Share price inflation (besides Nikkei 225 is currently higher at 6 months) does not mean anything, and Japan should have already learned this lesson from the US, where the term "QE" was born. US stock prices are at record levels, but unemployment rates remain high, with the economy still about 1.1 million jobs lower than pre crisis days. Similarly, additional QE (nicknamed JQE2) BOJ will shave off some unemployment problems and the current level of consumption slowdown of Japan. Yen has indeed weakened because of the artificial liquidity in the market, but there is some evidence that consumers consume less because of inflated prices in the F & B industry - the opposite of what BOJ wants :. Full recovery of the Japanese economy

Therefore, Japanese equities are in a very precarious scenario, and we could see prices fall like a house of cards if BOJ does not address the underlying problems of economy directly. Currently prices remain buoyant and in fact largely bullish due to the fact that the Bank of Japan injected liquidity with the promise to buy more stocks indirectly (through funds related to trading). Take that away, and we are back to levels that the Japanese economy and profitability of global pre-intervetion business (without additional revenues from exports due to weaker yen) has not increased much.

Yen What then?

This is a more delicate matter in the long run. the current weak yen can be attributed to the additional liquidity BOJ, but one can not ignore the fact that the need for a safe haven currency in 2013 has been on the decline with the global stock market is going strong. The "Fear Index" Vix is ​​also close lower pre 07, lending strength to this claim. In addition, USD has strengthened significantly and is expected to further strengthen the Fed should gradually reduce QE purchases in 2014. As a result, USD / JPY uptrend will remain without BOJ action.

However, it should also be noted that the market has given huge bonuses in USD / JPY in anticipation of the BOJ Yen weaken.

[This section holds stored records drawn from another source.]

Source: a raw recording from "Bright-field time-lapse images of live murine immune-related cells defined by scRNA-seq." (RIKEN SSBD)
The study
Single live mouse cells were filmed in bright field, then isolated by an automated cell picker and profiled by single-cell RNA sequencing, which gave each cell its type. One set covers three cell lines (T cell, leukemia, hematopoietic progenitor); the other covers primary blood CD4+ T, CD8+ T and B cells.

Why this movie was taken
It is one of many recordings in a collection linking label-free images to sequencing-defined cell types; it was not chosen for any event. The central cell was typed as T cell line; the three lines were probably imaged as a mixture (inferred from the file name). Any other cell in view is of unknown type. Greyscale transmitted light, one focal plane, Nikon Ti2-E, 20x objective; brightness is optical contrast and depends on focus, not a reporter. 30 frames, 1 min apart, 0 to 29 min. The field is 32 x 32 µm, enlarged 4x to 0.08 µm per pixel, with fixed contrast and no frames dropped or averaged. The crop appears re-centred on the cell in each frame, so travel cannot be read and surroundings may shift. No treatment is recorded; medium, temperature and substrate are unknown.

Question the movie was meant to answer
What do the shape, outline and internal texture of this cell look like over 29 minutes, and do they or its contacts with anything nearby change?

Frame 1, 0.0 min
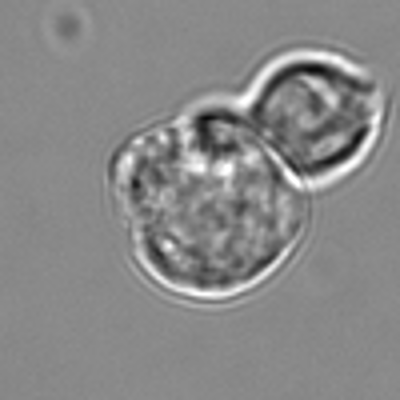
The central cell, typed by its transcriptome as a T cell line, is a proliferating lymphoid cell about 15 µm across, much larger than a typical resting blood T cell. In such cells, actomyosin under the membrane sets the outline: even cortical tension rounds the cell, while local weakening lets pressure push out a bleb and local actin polymerization spreads a thin lamella. Adhesion receptors can hold neighbours together, with or without signalling. Nothing is labelled, so the film tests only what refractive contrast can show: whether outline, granules and contact stay put or remodel over 29 minutes.

At the start the cell is not a simple sphere. Its far side from the neighbour is round and taut, but one flank extends as a low, thin-edged lobe filled with granules, and a smoother dome rises beside the neighbour. These could be protrusions or blebs; one frame cannot say whether they are growing. The coarse interior probably combines vesicles, mitochondria and nuclear texture, with no clear nuclear border.

A smaller cell of unknown type, roughly 10 µm long with a smoother interior, presses against it along a flattened interface of about 5 µm. This could be adhesion, simple crowding or daughters of a past division; the size difference makes recent equal division less likely.

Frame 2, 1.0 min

Therefore, if the effect of the BOJ stimulus is in question, there will be at least a few quarters of traders who may think that Yen should return to its previous strength or at least recover some of it. But if you look fundamentals - if BOJ stimulus fail to revive the economy, Japan will be sentenced to perhaps another long period of deflation / recession, and that would have a weakening impact on the Yen

Certainly it. Yen management become less obvious and therefore traders will certainly be to assess what is the market-oriented - the fundamentals of the Japanese economy, or the failure of the BOJ to weaken Yen further. long-term wise, it is likely that the price direction means going back to basics, but there is no saying how market sentiment can influence prices in the next 2 years BOJ stimulus era.

Weekly Chart

USDJPY_031213W1

from a purely technical point of view, however, USD / JPY will face resistance in the form of 2013 beats around 103.75. Stochasic readings are also towards the mathematical limit of 100.0, which favors a bearish decline in the immediate future. For now, it appears that the bullish trend is intact, and although the price rebound of 103.75, it is possible that the price could find support from 100.5 (which may be the confluence with the rising trend line assuming a slight decline rates in the coming weeks). This fits well with the scenario where additional stimulus BOJ fail to excite the market, but instead of desperate market ends speculation that BOJ will do even more stimulus in 2014 -. One possible scenario happened in 2012 before QE3 was announced

Links:
GBP / USD - Relieves Far from two-year high at 1.6350
AUD / USD - turns and looks towards 0.0 again
EUR / USD - dropped to the key level at 1.3550

This article is only for general information purposes. It is not investment advice or a solution to buy or sell securities. Opinions are the authors; not necessarily that of OANDA Corporation or its subsidiaries, officers or directors. Leveraged trading is high risk and not suitable for all. You could lose all of your deposited funds.